── Available records

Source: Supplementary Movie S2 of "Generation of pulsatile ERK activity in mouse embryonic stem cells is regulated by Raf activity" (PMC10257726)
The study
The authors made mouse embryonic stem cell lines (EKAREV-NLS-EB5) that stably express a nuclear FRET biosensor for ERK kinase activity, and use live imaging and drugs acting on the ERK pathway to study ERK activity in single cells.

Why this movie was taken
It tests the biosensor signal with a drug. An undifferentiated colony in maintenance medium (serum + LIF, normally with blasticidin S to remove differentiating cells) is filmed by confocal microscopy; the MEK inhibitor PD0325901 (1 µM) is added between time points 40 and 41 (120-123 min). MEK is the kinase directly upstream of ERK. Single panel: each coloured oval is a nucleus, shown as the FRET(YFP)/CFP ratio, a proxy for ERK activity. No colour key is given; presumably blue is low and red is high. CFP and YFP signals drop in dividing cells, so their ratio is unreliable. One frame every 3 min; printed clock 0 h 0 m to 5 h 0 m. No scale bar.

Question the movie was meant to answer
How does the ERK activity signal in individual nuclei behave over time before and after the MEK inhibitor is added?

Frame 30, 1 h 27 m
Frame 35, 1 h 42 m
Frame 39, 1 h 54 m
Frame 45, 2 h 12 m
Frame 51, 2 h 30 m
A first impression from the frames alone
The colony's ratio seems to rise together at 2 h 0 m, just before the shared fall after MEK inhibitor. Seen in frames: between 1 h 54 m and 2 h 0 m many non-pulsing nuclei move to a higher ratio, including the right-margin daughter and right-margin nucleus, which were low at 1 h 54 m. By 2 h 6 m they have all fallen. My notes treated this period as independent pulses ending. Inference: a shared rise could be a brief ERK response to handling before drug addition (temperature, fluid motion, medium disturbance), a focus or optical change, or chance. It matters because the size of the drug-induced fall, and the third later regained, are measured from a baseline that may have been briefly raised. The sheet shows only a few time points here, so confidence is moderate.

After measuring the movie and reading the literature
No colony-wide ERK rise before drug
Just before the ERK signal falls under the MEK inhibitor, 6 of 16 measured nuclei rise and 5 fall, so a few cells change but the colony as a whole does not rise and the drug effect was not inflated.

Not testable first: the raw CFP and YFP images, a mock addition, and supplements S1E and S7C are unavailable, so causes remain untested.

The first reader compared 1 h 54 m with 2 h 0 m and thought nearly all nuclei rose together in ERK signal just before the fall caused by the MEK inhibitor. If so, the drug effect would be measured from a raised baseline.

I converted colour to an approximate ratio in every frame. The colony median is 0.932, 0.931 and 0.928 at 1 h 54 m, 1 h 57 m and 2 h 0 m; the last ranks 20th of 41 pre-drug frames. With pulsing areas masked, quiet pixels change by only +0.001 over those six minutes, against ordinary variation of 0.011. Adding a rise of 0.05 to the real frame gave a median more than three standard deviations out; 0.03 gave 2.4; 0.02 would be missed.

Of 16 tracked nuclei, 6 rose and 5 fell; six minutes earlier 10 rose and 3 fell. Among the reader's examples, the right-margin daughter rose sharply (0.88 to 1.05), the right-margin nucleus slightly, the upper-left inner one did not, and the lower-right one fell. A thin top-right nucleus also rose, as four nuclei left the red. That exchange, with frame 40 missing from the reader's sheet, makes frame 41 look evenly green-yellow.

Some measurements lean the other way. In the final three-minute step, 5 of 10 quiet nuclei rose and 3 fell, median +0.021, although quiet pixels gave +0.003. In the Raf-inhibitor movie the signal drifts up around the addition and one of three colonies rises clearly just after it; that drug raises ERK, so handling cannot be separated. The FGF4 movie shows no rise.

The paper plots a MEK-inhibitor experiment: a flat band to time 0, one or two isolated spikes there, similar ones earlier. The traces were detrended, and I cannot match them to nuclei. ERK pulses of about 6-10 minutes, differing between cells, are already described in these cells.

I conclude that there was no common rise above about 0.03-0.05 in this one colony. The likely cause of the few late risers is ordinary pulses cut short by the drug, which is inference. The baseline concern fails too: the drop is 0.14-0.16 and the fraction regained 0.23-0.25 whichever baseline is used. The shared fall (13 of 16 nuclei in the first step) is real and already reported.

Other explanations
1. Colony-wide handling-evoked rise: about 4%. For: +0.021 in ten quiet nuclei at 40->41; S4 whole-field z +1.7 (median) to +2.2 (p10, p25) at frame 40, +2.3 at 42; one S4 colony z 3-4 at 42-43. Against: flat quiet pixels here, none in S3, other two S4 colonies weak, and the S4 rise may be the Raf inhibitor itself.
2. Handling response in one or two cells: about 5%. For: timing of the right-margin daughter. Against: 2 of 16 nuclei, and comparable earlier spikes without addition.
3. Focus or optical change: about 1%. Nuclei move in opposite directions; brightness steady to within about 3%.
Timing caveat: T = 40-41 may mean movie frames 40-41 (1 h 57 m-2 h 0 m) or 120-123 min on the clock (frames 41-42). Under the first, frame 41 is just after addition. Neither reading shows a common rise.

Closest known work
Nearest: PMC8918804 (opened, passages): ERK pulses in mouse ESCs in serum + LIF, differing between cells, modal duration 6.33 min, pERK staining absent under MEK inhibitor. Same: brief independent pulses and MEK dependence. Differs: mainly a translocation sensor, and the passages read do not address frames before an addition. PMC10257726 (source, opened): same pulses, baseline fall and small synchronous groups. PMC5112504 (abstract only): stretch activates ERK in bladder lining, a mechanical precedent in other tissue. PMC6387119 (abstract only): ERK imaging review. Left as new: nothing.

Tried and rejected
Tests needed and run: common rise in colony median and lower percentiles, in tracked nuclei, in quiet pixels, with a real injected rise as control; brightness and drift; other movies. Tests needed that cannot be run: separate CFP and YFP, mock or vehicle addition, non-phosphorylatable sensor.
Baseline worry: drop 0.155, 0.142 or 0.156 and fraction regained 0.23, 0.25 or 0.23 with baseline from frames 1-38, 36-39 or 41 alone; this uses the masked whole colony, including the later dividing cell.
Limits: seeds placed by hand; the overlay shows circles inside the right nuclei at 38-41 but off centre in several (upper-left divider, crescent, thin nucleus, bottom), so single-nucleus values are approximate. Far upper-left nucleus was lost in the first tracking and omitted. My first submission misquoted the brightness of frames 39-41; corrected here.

────

[Problem description]: Take each line from the preceding material that contains "added" and copy it.

[Response to the exercise]:
It tests the biosensor signal with a drug. An undifferentiated colony in maintenance medium (serum + LIF, normally with blasticidin S to remove differentiating cells) is filmed by confocal microscopy; the MEK inhibitor PD0325901 (1 µM) is added between time points 40 and 41 (120-123 min). MEK is the kinase directly upstream of ERK. Single panel: each coloured oval is a nucleus, shown as the FRET(YFP)/CFP ratio, a proxy for ERK activity. No colour key is given; presumably blue is low and red is high. CFP and YFP signals drop in dividing cells, so their ratio is unreliable. One frame every 3 min; printed clock 0 h 0 m to 5 h 0 m. No scale bar.
How does the ERK activity signal in individual nuclei behave over time before and after the MEK inhibitor is added?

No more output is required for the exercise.